Terry and I went to a pub down near the wharf in Balmain. You can eat outside there, and hear yourself talk above the acoustic bush band. They have a couple of very heavy people to deal with the drunks and the food is good. Terry seems to eat mainly lettuce, and drink hardly at all; I was manfully doing my share of both when she told me that two of Pat's owners had pulled their dogs out.

‘Hear about the doping did they?' I said.

‘Yes.'

‘I thought that was a close-kept secret'

‘So did I, so did Dad. What does it mean d'you think?'

I ate and drank and thought for a while. ‘Sounds as if the doper spread the word.'

‘That wouldn't make sense.' She took a tiny sip of wine, as if even half a glass would ruin her backhand.

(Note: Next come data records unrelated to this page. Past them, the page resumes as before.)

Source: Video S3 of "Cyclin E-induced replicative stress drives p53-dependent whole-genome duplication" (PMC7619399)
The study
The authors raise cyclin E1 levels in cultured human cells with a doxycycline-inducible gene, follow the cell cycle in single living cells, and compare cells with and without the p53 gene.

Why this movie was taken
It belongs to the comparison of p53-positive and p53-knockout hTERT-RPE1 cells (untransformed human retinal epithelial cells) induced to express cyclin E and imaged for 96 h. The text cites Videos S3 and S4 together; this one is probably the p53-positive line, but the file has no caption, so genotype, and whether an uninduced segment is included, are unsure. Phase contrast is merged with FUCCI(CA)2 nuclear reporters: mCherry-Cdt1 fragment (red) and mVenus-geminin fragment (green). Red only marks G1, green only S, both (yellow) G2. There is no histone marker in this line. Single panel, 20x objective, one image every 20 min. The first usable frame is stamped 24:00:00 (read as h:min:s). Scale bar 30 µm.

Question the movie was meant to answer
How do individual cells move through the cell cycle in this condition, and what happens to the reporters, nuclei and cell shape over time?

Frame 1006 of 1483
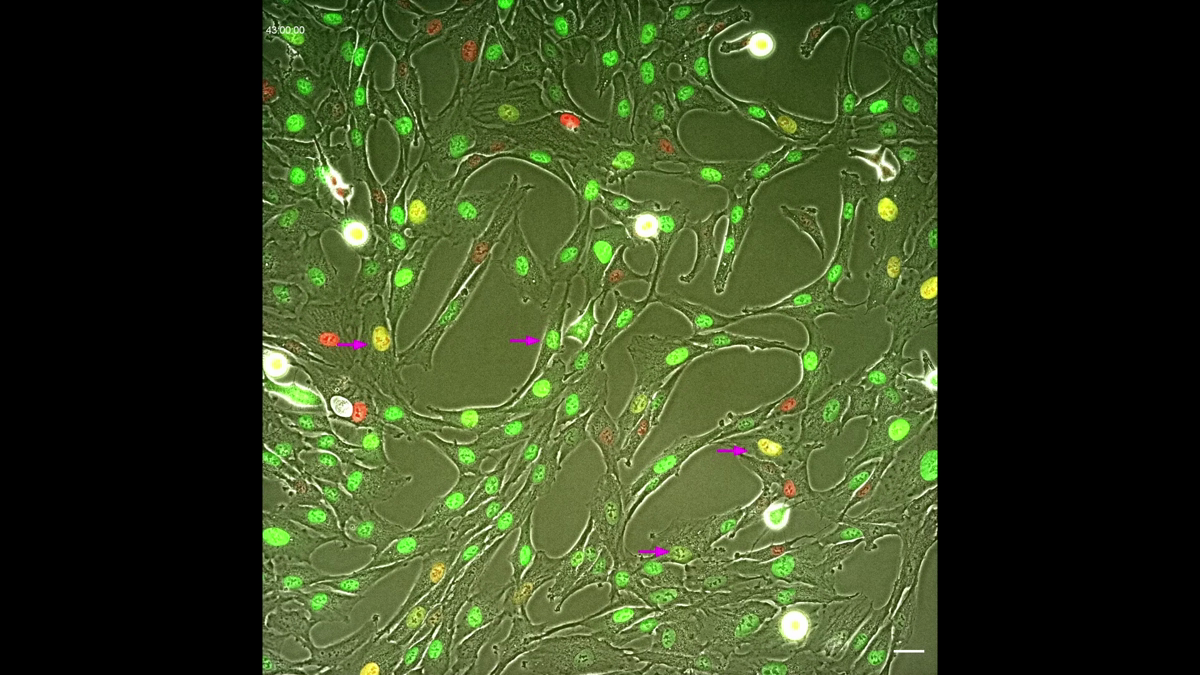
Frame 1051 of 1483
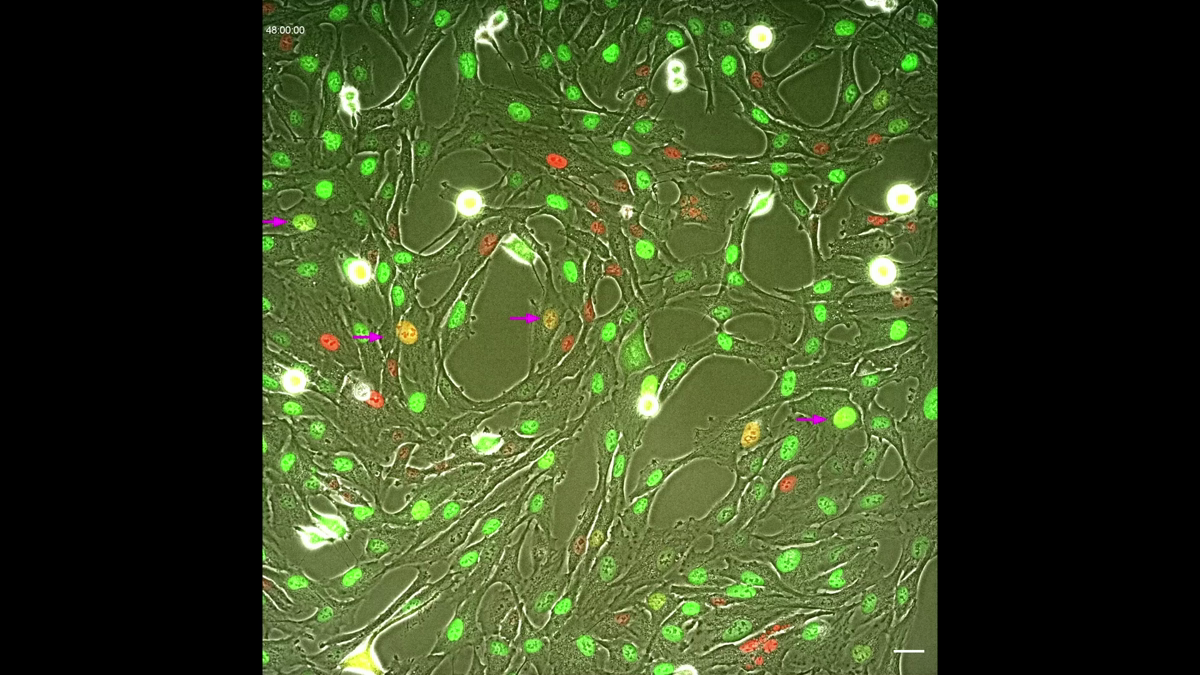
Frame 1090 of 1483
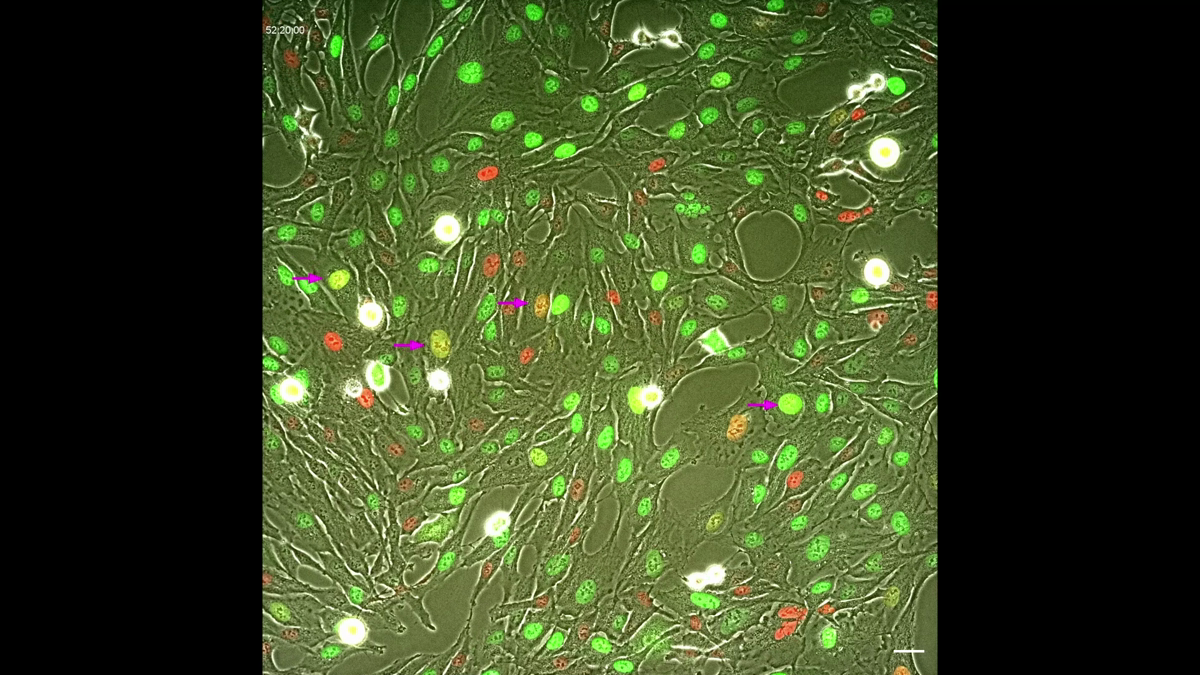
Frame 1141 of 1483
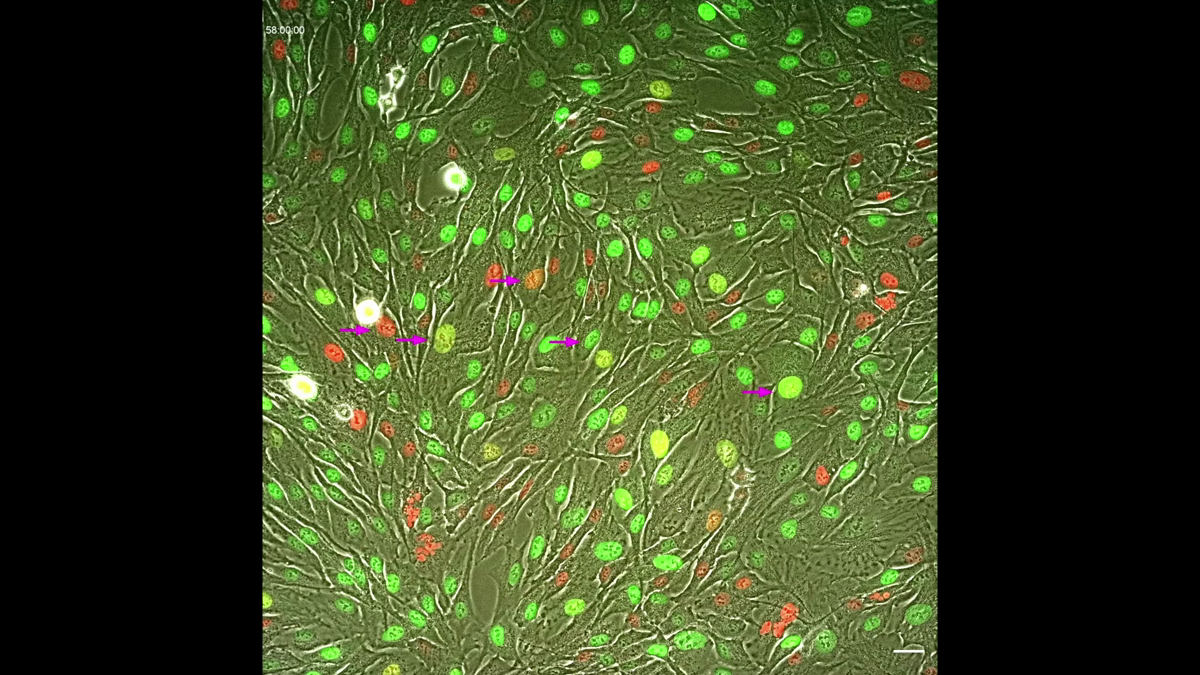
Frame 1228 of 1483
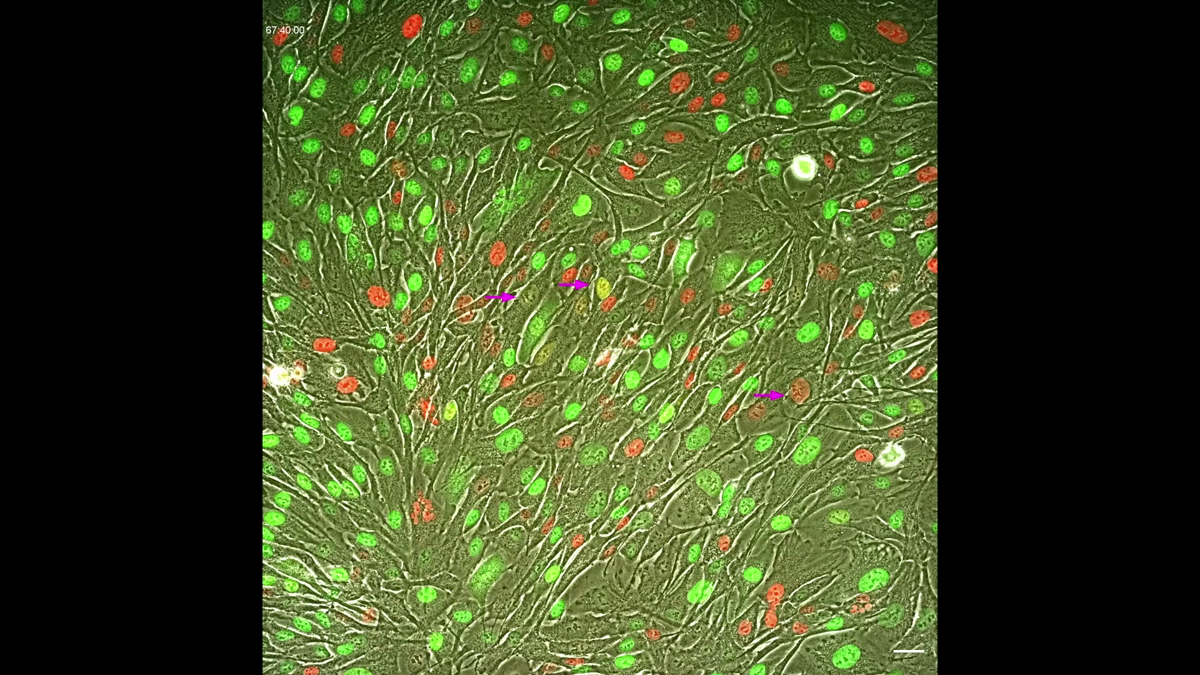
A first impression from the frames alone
Slipped cells start high in Cdt1 and enter apparent S phase within a few hours, almost skipping G1. Seen: the fragmented clusters are intensely Cdt1-positive soon after flattening, whereas normal newborn daughters are small and dim. Two clusters then lose Cdt1 and gain geminin within about 2 to 3 h. Inference: Cdt1 may be carried over from a prolonged G2 or mitosis, and persistent cyclin E-CDK2 may fire origins almost at once after slippage. Prolonged mitosis is known in other work to favour p53-dependent G1 arrest, so rapid re-entry in presumed p53-positive cells is unexpected.

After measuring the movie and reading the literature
Failed-division cells re-enter S phase like normal daughters
In one field of p53-positive cells forced to make cyclin E, 5 of 8 cells that failed to divide after a long mitosis lost their G1 marker 1.3-2.3 hours after flattening, which is no faster than nearby normal daughters, and the other 3 stayed marked as G1 for about 9-28 hours.

No direct S-phase marker, p21 or CDK2 reporter, or slipped cells without cyclin E exist in this movie, so S phase here is apparent and its cause untested. The one decisive test available, comparison with normal daughters in the same field, came out against a slippage-specific shortcut.

After a very long mitosis, p53 is expected to hold a cell in G1. The first reader saw two failed-division cells start with high Cdt1 and turn to S-phase colours within hours. That is right for both. The title card confirms p53-positive cells with doxycycline. Cell A, round for about 10 h, flattened at frame 1033 into bright red micronuclei, lost half its red in 2.0 h, and the same micronuclei then filled with geminin. Cell B took 1.3 h. Geminin refilling argues against rupture in A and P5; it is faint in P6 and P9. Integrated red was about 4-9 times a normal daughter's. Round cells were already yellow, so carry-over is the simplest account (inference).

Of eight failed cells that could be classified, five lost Cdt1 in 1.3-2.3 h, one after about 21 h in mitosis. Three stayed red for about 9-28 h. Nine measured daughters took <1-2.7 h, median 1.5 h, and two more were still red when tracking ended. The failed cells are thus no faster, perhaps slower, and B lost geminin about 2 h before it flattened, so its true G1 is longer. The first reader's refuting condition is met. Some of the eight may not be pure slippage: A and P5 showed lobes and E split in two.

About five p53-knockout cells in Video S4 also lose red, more slowly, over about 2.5-4 h, so the step does not need p53.

The paper reports that cyclin E shortens G1, counts fragmented nuclei in both genotypes, and pictures red fragments after aphidicolin. It does not, in what I could read, time what fragmented cells do next; main Fig 5 was not available. Nearest opened paper: PMC8860095, short and heterogeneous G1 under cyclin E. PMC7463708 reports cyclin E1-driven slippage, and PMC12316910 uses long mitosis as a G1-arrest condition.

What remains is modest: in one field, 5 of 8 failed, p53-positive cells appear to re-enter and 3 do not, with no clear link to time in mitosis. It is a lead, not a result.

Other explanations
1. Slippage-specific G1 skipping. For: short interval in 5 of 8. Against: 9 normal daughters equally fast; 3 of 8 do not enter. About 5%.

2. Envelope rupture releases Cdt1. For: nuclei are fragmented, and one p53-knockout cell leaks red into the cytoplasm before fading (frames 1192-1216). Against: in A and P5 the same bodies later concentrate geminin. Not excluded for P6 and P9, where geminin is faint. About 8% as the main cause.

3. Focus drift or bleaching. Against: phase edges sharp, neighbouring red nuclei and clusters C, E, P10 stay red over overlapping frames. About 1%.

4. Failed or multipolar division rather than slippage. For: lobes in A and P5, two clusters in E. Does not alter the timing result but alters the name. Cannot be decided.

5. Mitotic duration sorts arrested from re-entering cells. Re-entering: about 8-11 h and 21 h; red-staying: C about 11 h, P10 about 8 h, E at least 4.7 h. No separation, n=8; cannot be decided.

6. Death of the stably red clusters. C stays adherent for about 28 h, so arrest is likelier; E and P10 open.

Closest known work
Nearest opened: PMC8860095 (by keyword). Acute cyclin E in untransformed epithelial cells gives extremely short G1, with G1/G0 arrest in others, by live PCNA and CDK reporters. Same: truncated G1 and split fates. Differs: only cells with a visible mitosis scored; slipped cells not singled out in passages read.

PMC7463708 (opened by keyword): cyclin E1 in T-47D lengthens mitosis, increases slippage and polyploidy. Differs: no timing of next S phase in passages read.

PMC12316910 (opened by keyword): RPE1 FUCCI cells held 18 h in mitosis then released serve as the mitotic-timer G1-arrest condition. Differs: no cyclin E.

Not opened, abstract only: PMC4946878, 53BP1-USP28-p53 arrest after prolonged mitosis; PMC554097, questions a tetraploidy checkpoint; PMC4562906, RAS, slippage, multinucleate senescence.

Left as new: only the count and timing in failed-division, p53-positive cells with cyclin E, 5 of 8 in one field.

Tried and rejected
Automated nuclear linking: 169 of 185 red-born induced tracks were lost while red, so it gives direction only. An automatic single-daughter tracker lost most cells and was replaced by hand-tracked positions. Mitotic duration as predictor of fate: no separation in 8 cells. Green traces for B, P6 and C not used because of neighbouring nuclei. Seven literature searches found no report timing S-phase entry in slipped cyclin E cells; abstract-level search cannot show absence.

‘It might, if the idea is just to put Pat out of business, not to actually fix races. Does that open up a line of thought?'

‘No.'

‘Well, try this; it could be revenge.'

She almost choked. ‘On Dad? Come on.' Then she saw that I was serious. ‘Revenge', she said slowly. ‘We go in a bit for that on the circuit, but it's not common in real life, is it?'

That's another thing I like about Terry, although she's serious about her tennis she doesn't think it's ‘real life'; she won't go on the gin when it's over. ‘No, it's not common', I said. ‘In fact it's rare. “Maintain your rage” and all that, people can't do it mostly. But it does happen; we'd better ask Pat about his enemies.'

‘I'm sure he hasn't any.'

‘Everyone has.' She didn't like that too much; she doesn't like my suspicious nature or the work I do, really. It's a problem, and we spent the rest of the dinner talking about other things and getting over the bad spot.

Back in Rozelle Pat was still up, working on his books. We went through the tea and coffee ritual again and I asked Pat if he'd made any enemies in the game.

‘Few', he said. I glanced up at Terry.

‘Any that'd want to put you out of business?'

He blew smoke and deliberated. ‘Only one I reckon. Bloke was a vet and I gave evidence against him for doping. He didn't like it, and said he'd get me.'

‘Why didn't you tell me about him?'

‘Couldn't be him, mate. He's in gaol; he went to Queensland, got mixed up in something, and I heard he got ten years.'

‘When was this?'

‘Oh, four, five years ago.'

‘He could be out, Pat', I said.

Terry and I went back to her flat at Rushcutters Bay, near the White City courts, and she acknowledged that I could be on to something. We left it there and went to bed; it hurt a bit, what with the bruises and all, but it didn't hurt enough to stop us. The ex-vet's name was Leslie Victor Mahony, and it took me two phone calls and half an hour to find out that he'd been released from gaol in Brisbane three months back having served four and a half years of a ten year sentence for embezzlement and fraud. I spent the next two days confirming that Mahony had come to Sydney and failing to locate him. There was a definite feeling that Doc Mahony was in town, but no-one knew where, or they weren't saying.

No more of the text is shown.